#### Exercise inputs

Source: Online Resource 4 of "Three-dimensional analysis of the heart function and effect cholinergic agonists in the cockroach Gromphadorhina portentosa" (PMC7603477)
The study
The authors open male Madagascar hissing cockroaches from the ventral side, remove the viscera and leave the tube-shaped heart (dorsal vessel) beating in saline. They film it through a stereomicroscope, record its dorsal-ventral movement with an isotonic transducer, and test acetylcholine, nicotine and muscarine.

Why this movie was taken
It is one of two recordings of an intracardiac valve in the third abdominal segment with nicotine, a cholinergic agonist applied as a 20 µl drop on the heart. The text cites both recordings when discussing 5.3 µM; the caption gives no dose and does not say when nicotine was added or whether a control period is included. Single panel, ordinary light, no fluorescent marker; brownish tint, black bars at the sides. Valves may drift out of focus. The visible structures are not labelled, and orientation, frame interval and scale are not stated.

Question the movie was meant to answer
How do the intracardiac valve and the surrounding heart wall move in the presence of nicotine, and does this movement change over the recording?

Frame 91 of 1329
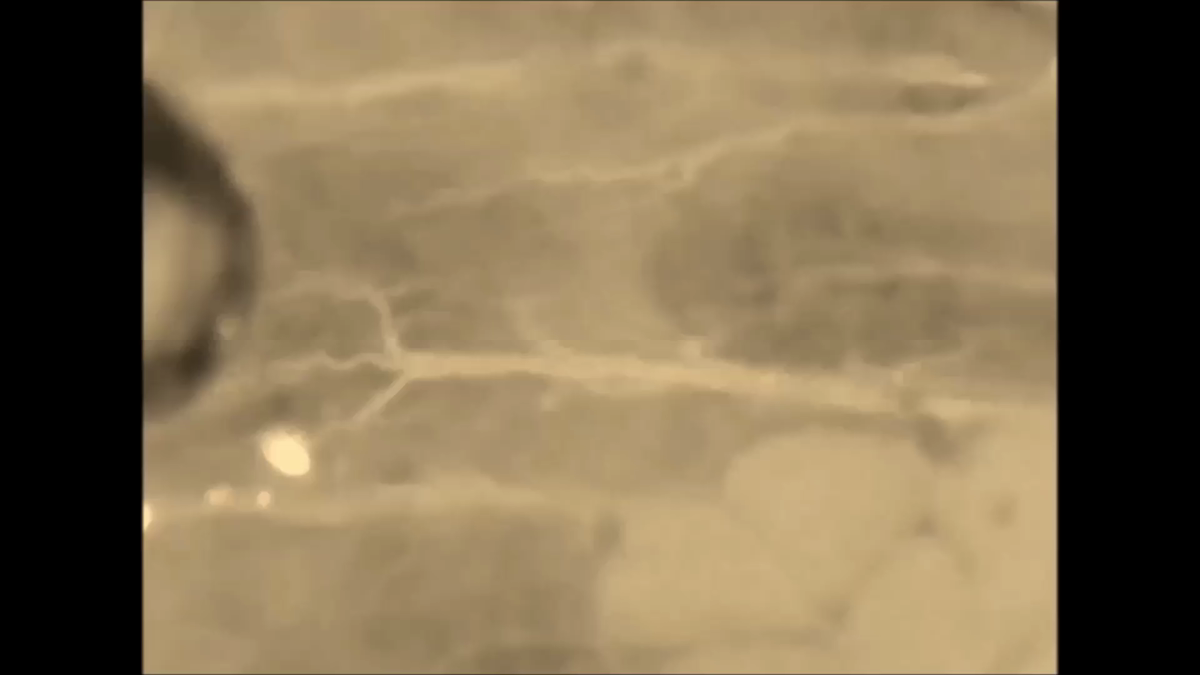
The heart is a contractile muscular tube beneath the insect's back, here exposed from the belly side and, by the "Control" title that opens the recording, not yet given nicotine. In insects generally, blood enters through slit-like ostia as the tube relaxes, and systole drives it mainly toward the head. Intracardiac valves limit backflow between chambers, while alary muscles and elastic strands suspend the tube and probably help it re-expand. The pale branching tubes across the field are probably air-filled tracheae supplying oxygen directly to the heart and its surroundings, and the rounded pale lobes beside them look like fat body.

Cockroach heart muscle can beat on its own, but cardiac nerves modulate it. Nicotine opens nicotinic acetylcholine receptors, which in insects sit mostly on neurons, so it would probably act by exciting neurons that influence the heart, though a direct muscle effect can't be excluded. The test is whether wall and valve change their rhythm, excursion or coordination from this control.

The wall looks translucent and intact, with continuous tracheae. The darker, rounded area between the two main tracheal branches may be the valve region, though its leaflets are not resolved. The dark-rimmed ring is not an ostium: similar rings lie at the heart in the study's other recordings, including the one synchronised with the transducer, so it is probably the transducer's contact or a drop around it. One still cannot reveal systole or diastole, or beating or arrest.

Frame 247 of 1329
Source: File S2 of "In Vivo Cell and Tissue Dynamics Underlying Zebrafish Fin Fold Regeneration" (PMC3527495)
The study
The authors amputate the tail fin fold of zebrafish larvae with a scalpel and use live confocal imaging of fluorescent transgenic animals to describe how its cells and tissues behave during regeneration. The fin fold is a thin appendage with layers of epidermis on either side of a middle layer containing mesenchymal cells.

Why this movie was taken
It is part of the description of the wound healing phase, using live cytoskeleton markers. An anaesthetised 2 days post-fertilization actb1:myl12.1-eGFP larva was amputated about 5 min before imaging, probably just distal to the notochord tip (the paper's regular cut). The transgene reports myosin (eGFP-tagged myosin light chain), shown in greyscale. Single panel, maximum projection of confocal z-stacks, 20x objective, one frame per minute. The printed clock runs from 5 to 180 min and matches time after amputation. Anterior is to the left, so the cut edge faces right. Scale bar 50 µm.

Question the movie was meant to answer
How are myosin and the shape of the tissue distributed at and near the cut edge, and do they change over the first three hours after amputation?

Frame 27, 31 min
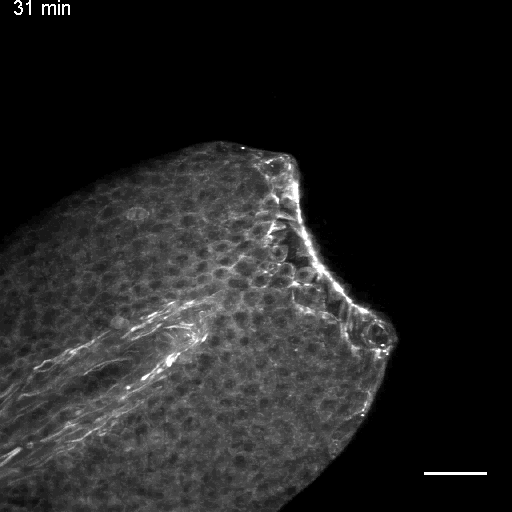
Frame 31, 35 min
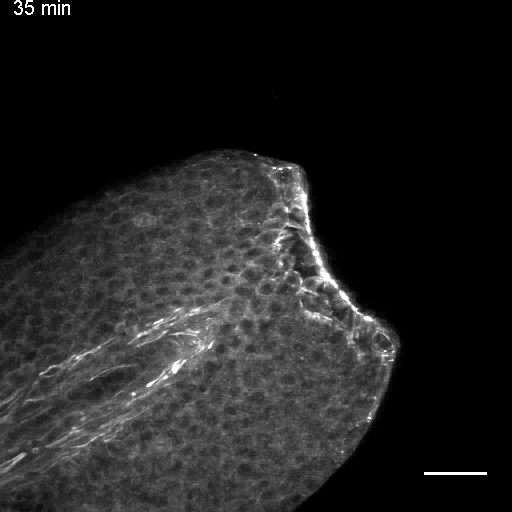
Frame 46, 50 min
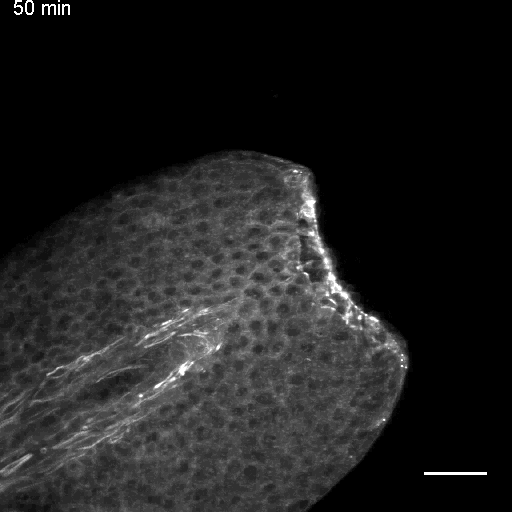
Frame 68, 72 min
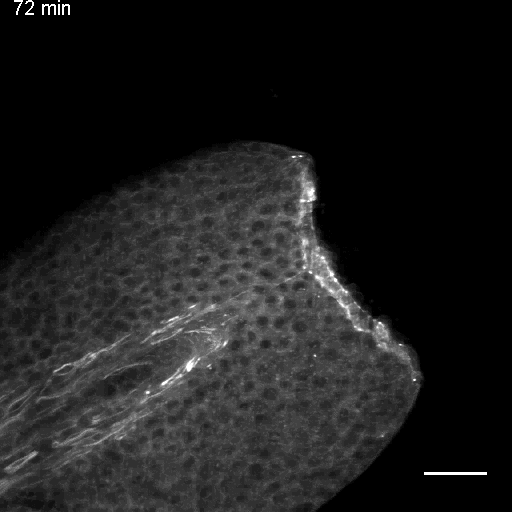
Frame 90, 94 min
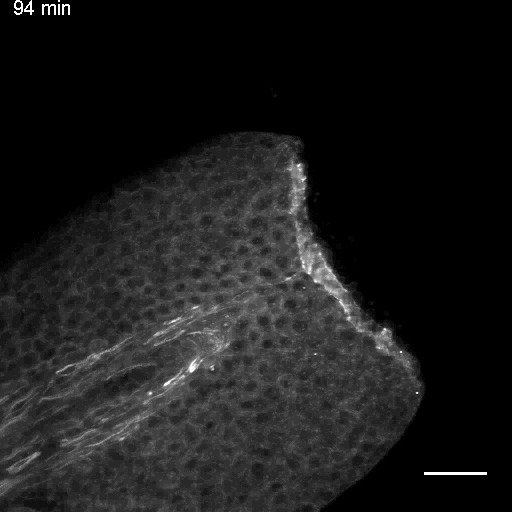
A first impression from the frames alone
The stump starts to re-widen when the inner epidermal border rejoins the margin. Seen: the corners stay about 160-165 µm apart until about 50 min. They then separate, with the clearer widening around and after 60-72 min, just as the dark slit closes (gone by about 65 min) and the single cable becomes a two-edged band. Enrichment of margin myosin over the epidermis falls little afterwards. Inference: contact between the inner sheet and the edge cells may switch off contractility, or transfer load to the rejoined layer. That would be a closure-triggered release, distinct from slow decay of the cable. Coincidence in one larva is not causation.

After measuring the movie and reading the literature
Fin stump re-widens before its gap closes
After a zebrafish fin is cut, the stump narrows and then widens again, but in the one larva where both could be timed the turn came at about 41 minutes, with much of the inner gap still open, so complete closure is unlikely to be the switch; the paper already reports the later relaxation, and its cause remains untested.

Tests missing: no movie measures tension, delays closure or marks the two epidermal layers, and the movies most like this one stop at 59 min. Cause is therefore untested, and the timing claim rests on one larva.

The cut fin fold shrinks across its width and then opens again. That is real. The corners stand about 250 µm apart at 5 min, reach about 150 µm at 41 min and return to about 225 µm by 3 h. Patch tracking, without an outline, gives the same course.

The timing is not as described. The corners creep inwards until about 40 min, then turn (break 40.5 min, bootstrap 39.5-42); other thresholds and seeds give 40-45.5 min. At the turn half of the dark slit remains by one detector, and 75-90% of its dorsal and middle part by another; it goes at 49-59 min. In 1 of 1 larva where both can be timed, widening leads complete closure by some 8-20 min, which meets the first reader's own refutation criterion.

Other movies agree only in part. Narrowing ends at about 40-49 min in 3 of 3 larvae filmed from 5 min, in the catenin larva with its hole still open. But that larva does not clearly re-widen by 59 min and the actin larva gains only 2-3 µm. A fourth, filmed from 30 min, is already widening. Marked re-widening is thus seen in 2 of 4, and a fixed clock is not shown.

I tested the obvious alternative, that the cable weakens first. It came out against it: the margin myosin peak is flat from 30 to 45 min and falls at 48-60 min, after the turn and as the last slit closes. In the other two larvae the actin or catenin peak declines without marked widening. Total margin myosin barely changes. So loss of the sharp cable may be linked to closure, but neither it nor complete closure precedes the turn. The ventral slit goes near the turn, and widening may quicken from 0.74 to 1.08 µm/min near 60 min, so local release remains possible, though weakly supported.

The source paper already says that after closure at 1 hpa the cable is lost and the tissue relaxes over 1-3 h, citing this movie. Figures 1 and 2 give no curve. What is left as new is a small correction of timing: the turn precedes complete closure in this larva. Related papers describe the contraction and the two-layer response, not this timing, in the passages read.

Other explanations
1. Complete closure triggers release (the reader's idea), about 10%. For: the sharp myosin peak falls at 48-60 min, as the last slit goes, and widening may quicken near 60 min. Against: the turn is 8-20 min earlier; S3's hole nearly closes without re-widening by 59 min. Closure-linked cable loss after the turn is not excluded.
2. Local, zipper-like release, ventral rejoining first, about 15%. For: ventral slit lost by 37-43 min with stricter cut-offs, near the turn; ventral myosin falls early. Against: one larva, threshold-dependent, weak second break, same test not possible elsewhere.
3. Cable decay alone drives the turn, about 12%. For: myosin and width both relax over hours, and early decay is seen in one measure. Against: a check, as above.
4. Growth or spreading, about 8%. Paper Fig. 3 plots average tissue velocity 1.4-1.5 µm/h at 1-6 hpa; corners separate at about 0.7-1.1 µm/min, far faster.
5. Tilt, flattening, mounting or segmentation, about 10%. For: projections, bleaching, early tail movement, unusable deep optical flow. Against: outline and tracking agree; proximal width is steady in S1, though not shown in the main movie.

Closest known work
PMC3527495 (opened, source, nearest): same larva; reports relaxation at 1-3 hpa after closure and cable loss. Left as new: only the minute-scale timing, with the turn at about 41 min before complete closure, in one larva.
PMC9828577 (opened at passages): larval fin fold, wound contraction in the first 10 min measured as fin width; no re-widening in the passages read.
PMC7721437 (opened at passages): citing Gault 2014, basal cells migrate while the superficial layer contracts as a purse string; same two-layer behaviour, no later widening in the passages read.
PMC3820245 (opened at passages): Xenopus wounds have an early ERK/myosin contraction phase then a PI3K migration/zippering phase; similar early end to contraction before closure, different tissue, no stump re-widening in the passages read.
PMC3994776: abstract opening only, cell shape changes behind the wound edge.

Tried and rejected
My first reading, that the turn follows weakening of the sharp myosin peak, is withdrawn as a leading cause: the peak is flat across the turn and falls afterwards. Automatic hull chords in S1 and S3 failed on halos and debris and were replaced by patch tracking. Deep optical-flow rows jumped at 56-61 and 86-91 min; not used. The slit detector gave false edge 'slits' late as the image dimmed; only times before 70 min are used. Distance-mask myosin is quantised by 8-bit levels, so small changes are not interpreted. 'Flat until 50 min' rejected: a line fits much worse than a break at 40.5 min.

#### What you should do
Go through the material and copy every line in which the word "confocal" occurs.

#### Answer
The authors amputate the tail fin fold of zebrafish larvae with a scalpel and use live confocal imaging of fluorescent transgenic animals to describe how its cells and tissues behave during regeneration. The fin fold is a thin appendage with layers of epidermis on either side of a middle layer containing mesenchymal cells.
It is part of the description of the wound healing phase, using live cytoskeleton markers. An anaesthetised 2 days post-fertilization actb1:myl12.1-eGFP larva was amputated about 5 min before imaging, probably just distal to the notochord tip (the paper's regular cut). The transgene reports myosin (eGFP-tagged myosin light chain), shown in greyscale. Single panel, maximum projection of confocal z-stacks, 20x objective, one frame per minute. The printed clock runs from 5 to 180 min and matches time after amputation. Anterior is to the left, so the cut edge faces right. Scale bar 50 µm.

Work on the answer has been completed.